---------- DATA FOR THIS TASK ----------

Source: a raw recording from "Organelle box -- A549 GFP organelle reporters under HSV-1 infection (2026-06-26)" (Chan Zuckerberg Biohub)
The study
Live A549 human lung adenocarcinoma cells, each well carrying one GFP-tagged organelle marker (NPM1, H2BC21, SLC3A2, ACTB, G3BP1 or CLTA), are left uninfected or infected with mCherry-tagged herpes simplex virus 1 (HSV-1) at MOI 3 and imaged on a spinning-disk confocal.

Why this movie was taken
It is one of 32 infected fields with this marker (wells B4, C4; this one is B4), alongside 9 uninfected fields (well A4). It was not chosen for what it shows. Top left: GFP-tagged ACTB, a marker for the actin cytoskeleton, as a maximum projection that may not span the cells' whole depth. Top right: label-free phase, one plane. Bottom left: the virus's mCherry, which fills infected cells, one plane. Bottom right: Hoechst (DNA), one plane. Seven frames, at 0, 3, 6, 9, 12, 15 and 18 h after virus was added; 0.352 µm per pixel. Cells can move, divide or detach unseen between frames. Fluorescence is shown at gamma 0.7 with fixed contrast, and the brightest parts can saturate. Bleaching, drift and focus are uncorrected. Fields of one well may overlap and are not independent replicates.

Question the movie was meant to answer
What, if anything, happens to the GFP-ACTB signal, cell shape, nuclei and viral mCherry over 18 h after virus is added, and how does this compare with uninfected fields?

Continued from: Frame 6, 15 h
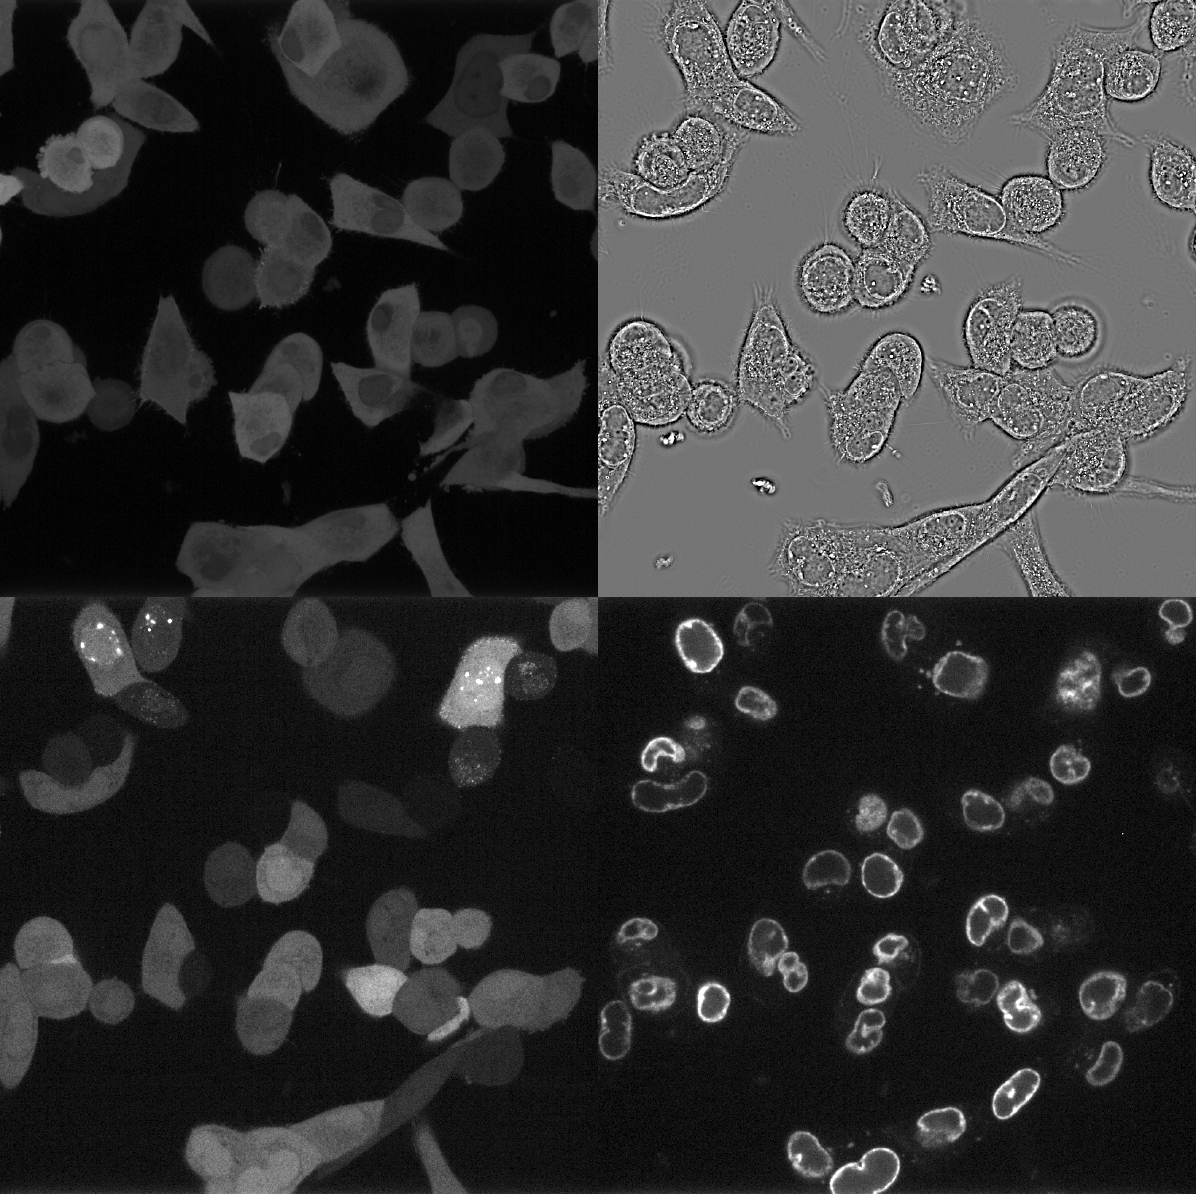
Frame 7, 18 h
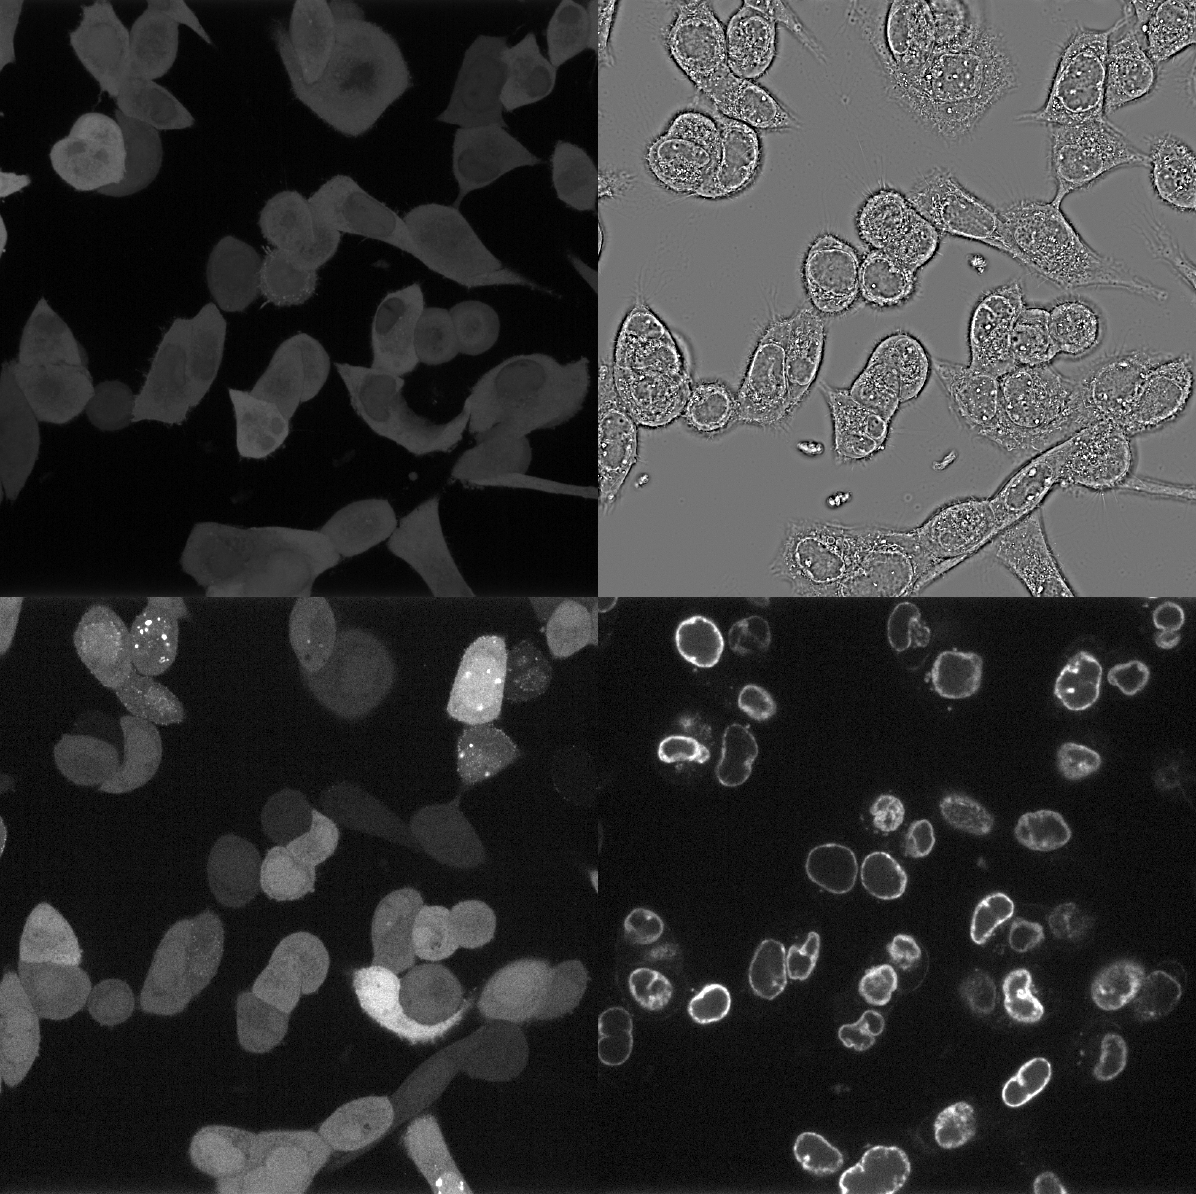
By 18 h infection has matured without evident mass lysis or detachment, and many cells still adhere and remodel. About 40 nuclei are present, as at 0 h, whereas uninfected fields gain nuclei; the infected population apparently neither empties nor expands, consistent with the cell-cycle arrest known in HSV-1 infection [PMC10374626]. Two round cells on the right have respread, one into a spindle and one into an angular cell with a thin tail. The two upper-left cells have lost their spikes and share one smooth GFP-ACTB outline, but their unequal mCherry suggests close packing rather than fusion.

The brightest upper-right cell's nucleus is again sharply resolved, as a rim with a few clumps, and its outline has grown from about 210 to 300 µm² since 0 h, as expanding viral compartments could produce. The isolated strip again joins its bright cell, making an out-of-plane arm more likely than severing.

mCherry newly appears in the central cluster's formerly negative round cell. Puncta now appear in still more cells not touching the earlier punctate pairs, weakening the neighbour-uptake case. GFP-ACTB stays mostly diffuse. Uninfected fields remain flat and nearly confluent, which ties the rounding to the infected wells.

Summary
HSV-1 turns the host nucleus into a viral genome factory while the infected cell relies on its actin cortex and adhesions to hold its shape. At 0 h these A549 cells were mostly spread, with textured nuclei and no detectable mCherry. By 3 h some had narrowed or rounded, and two showed barely detectable reporter. The strongest retraction came between 3 and 6 h. Viral expression rose out of step between cells: roughly ten were positive at 6 h, 25 at 9 h, 33 at 12 h and 40 at 15 h. From 6 h, chromatin split into strands or thinned to a rim around Hoechst-poor centres, probably because merging replication compartments, known from other HSV-1 work [PMC6832731], displaced it. By 15–18 h most in-focus nuclei had rims or compartments. Several cells respread between 9 and 18 h, though the field stayed far more open than at 0 h. GFP-ACTB stayed mainly diffuse, which fits changing cortical tension and adhesion without obvious bulk actin relocation. Mass lysis was not evident; nuclei numbered about 40 throughout.

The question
MCherry rises clearly from background at 0 h to most cells by 12–18 h. Three uninfected fields (one well) stay at background, with almost no puncta. Chromatin becomes marginalised in infected cells; uninfected nuclei stay filled and textured. The GFP footprint here falls from 59% of the field to 42% at 6 h and 37% at 9 h, then reaches 40% at 18 h, whereas uninfected fields spread from about 50% to nearly 90% and gain nuclei. Two other infected fields, one from each infected well, repeat the retraction, mCherry rise and nuclear rims. Retraction therefore belongs to the infected wells rather than to imaging, although it largely precedes detectable mCherry and an inoculum effect is not excluded. Median GFP-ACTB within cells falls by about 20%, and by 27–31% in the other infected fields, against 4–20% in uninfected ones; bleaching and viral suppression of host expression cannot be cleanly separated. The nucleus-to-cytoplasm GFP ratio rises from about 0.6 to 0.9 by 6 h and stays near 0.6 in uninfected fields. Rounded cells projected over their nuclei probably explain much of this, since some flat infected cells keep dark nuclei; actin entry is neither shown nor excluded. Fine or basal filaments may be missed.

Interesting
1. Nuclear change can precede visible reporter. The large upper cell was partly hollow at 6 h, and the spiky upper-left pair had compartmented nuclei at 12 h, all before clear mCherry. Reporter timing, genome dose or detection limits could differ. The opposite case, blotchy chromatin in the bright upper-right cell at 12–15 h, is probably an optical-plane effect, because its nucleus was compartmented at 6 h. Frequent imaging of tagged ICP8 with mCherry, in depth, would test this.

2. Infected cells respread late, as on the right between 15 and 18 h. They may rebuild adhesions after an early contraction that uninfected cells do not show. I am confident of the shape changes but unsure whether viral gene expression, entry or the inoculum triggers the contraction. UV-inactivated virus, a mock inoculum, paxillin imaging and ROCK inhibition would help separate these.

3. mCherry puncta start at 6 h within one nucleus and appear in many infected cells by 18 h, sometimes with little diffuse signal. Many lie within the Hoechst outline. Their near-absence in uninfected fields makes ordinary autofluorescence unlikely, and they arise in cells not touching earlier punctate ones. Nuclear accumulations, vesicle-trapped reporter or uptake remain possible. Lysosome and replication-compartment markers imaged in depth, plus an untagged virus, would discriminate.

----------

▶ _YOUR ASSIGNMENT_
Using the records above, retype everything exactly except the pictures.

▶ _WRITTEN SOLUTION_
Source: a raw recording from "Organelle box -- A549 GFP organelle reporters under HSV-1 infection (2026-06-26)" (Chan Zuckerberg Biohub)
The study
Live A549 human lung adenocarcinoma cells, each well carrying one GFP-tagged organelle marker (NPM1, H2BC21, SLC3A2, ACTB, G3BP1 or CLTA), are left uninfected or infected with mCherry-tagged herpes simplex virus 1 (HSV-1) at MOI 3 and imaged on a spinning-disk confocal.

Why this movie was taken
It is one of 32 infected fields with this marker (wells B4, C4; this one is B4), alongside 9 uninfected fields (well A4). It was not chosen for what it shows. Top left: GFP-tagged ACTB, a marker for the actin cytoskeleton, as a maximum projection that may not span the cells' whole depth. Top right: label-free phase, one plane. Bottom left: the virus's mCherry, which fills infected cells, one plane. Bottom right: Hoechst (DNA), one plane. Seven frames, at 0, 3, 6, 9, 12, 15 and 18 h after virus was added; 0.352 µm per pixel. Cells can move, divide or detach unseen between frames. Fluorescence is shown at gamma 0.7 with fixed contrast, and the brightest parts can saturate. Bleaching, drift and focus are uncorrected. Fields of one well may overlap and are not independent replicates.

Question the movie was meant to answer
What, if anything, happens to the GFP-ACTB signal, cell shape, nuclei and viral mCherry over 18 h after virus is added, and how does this compare with uninfected fields?

Continued from: Frame 6, 15 h
Frame 7, 18 h
By 18 h infection has matured without evident mass lysis or detachment, and many cells still adhere and remodel. About 40 nuclei are present, as at 0 h, whereas uninfected fields gain nuclei; the infected population apparently neither empties nor expands, consistent with the cell-cycle arrest known in HSV-1 infection [PMC10374626]. Two round cells on the right have respread, one into a spindle and one into an angular cell with a thin tail. The two upper-left cells have lost their spikes and share one smooth GFP-ACTB outline, but their unequal mCherry suggests close packing rather than fusion.

The brightest upper-right cell's nucleus is again sharply resolved, as a rim with a few clumps, and its outline has grown from about 210 to 300 µm² since 0 h, as expanding viral compartments could produce. The isolated strip again joins its bright cell, making an out-of-plane arm more likely than severing.

mCherry newly appears in the central cluster's formerly negative round cell. Puncta now appear in still more cells not touching the earlier punctate pairs, weakening the neighbour-uptake case. GFP-ACTB stays mostly diffuse. Uninfected fields remain flat and nearly confluent, which ties the rounding to the infected wells.

Summary
HSV-1 turns the host nucleus into a viral genome factory while the infected cell relies on its actin cortex and adhesions to hold its shape. At 0 h these A549 cells were mostly spread, with textured nuclei and no detectable mCherry. By 3 h some had narrowed or rounded, and two showed barely detectable reporter. The strongest retraction came between 3 and 6 h. Viral expression rose out of step between cells: roughly ten were positive at 6 h, 25 at 9 h, 33 at 12 h and 40 at 15 h. From 6 h, chromatin split into strands or thinned to a rim around Hoechst-poor centres, probably because merging replication compartments, known from other HSV-1 work [PMC6832731], displaced it. By 15–18 h most in-focus nuclei had rims or compartments. Several cells respread between 9 and 18 h, though the field stayed far more open than at 0 h. GFP-ACTB stayed mainly diffuse, which fits changing cortical tension and adhesion without obvious bulk actin relocation. Mass lysis was not evident; nuclei numbered about 40 throughout.

The question
MCherry rises clearly from background at 0 h to most cells by 12–18 h. Three uninfected fields (one well) stay at background, with almost no puncta. Chromatin becomes marginalised in infected cells; uninfected nuclei stay filled and textured. The GFP footprint here falls from 59% of the field to 42% at 6 h and 37% at 9 h, then reaches 40% at 18 h, whereas uninfected fields spread from about 50% to nearly 90% and gain nuclei. Two other infected fields, one from each infected well, repeat the retraction, mCherry rise and nuclear rims. Retraction therefore belongs to the infected wells rather than to imaging, although it largely precedes detectable mCherry and an inoculum effect is not excluded. Median GFP-ACTB within cells falls by about 20%, and by 27–31% in the other infected fields, against 4–20% in uninfected ones; bleaching and viral suppression of host expression cannot be cleanly separated. The nucleus-to-cytoplasm GFP ratio rises from about 0.6 to 0.9 by 6 h and stays near 0.6 in uninfected fields. Rounded cells projected over their nuclei probably explain much of this, since some flat infected cells keep dark nuclei; actin entry is neither shown nor excluded. Fine or basal filaments may be missed.

Interesting
1. Nuclear change can precede visible reporter. The large upper cell was partly hollow at 6 h, and the spiky upper-left pair had compartmented nuclei at 12 h, all before clear mCherry. Reporter timing, genome dose or detection limits could differ. The opposite case, blotchy chromatin in the bright upper-right cell at 12–15 h, is probably an optical-plane effect, because its nucleus was compartmented at 6 h. Frequent imaging of tagged ICP8 with mCherry, in depth, would test this.

2. Infected cells respread late, as on the right between 15 and 18 h. They may rebuild adhesions after an early contraction that uninfected cells do not show. I am confident of the shape changes but unsure whether viral gene expression, entry or the inoculum triggers the contraction. UV-inactivated virus, a mock inoculum, paxillin imaging and ROCK inhibition would help separate these.

3. mCherry puncta start at 6 h within one nucleus and appear in many infected cells by 18 h, sometimes with little diffuse signal. Many lie within the Hoechst outline. Their near-absence in uninfected fields makes ordinary autofluorescence unlikely, and they arise in cells not touching earlier punctate ones. Nuclear accumulations, vesicle-trapped reporter or uptake remain possible. Lysosome and replication-compartment markers imaged in depth, plus an untagged virus, would discriminate.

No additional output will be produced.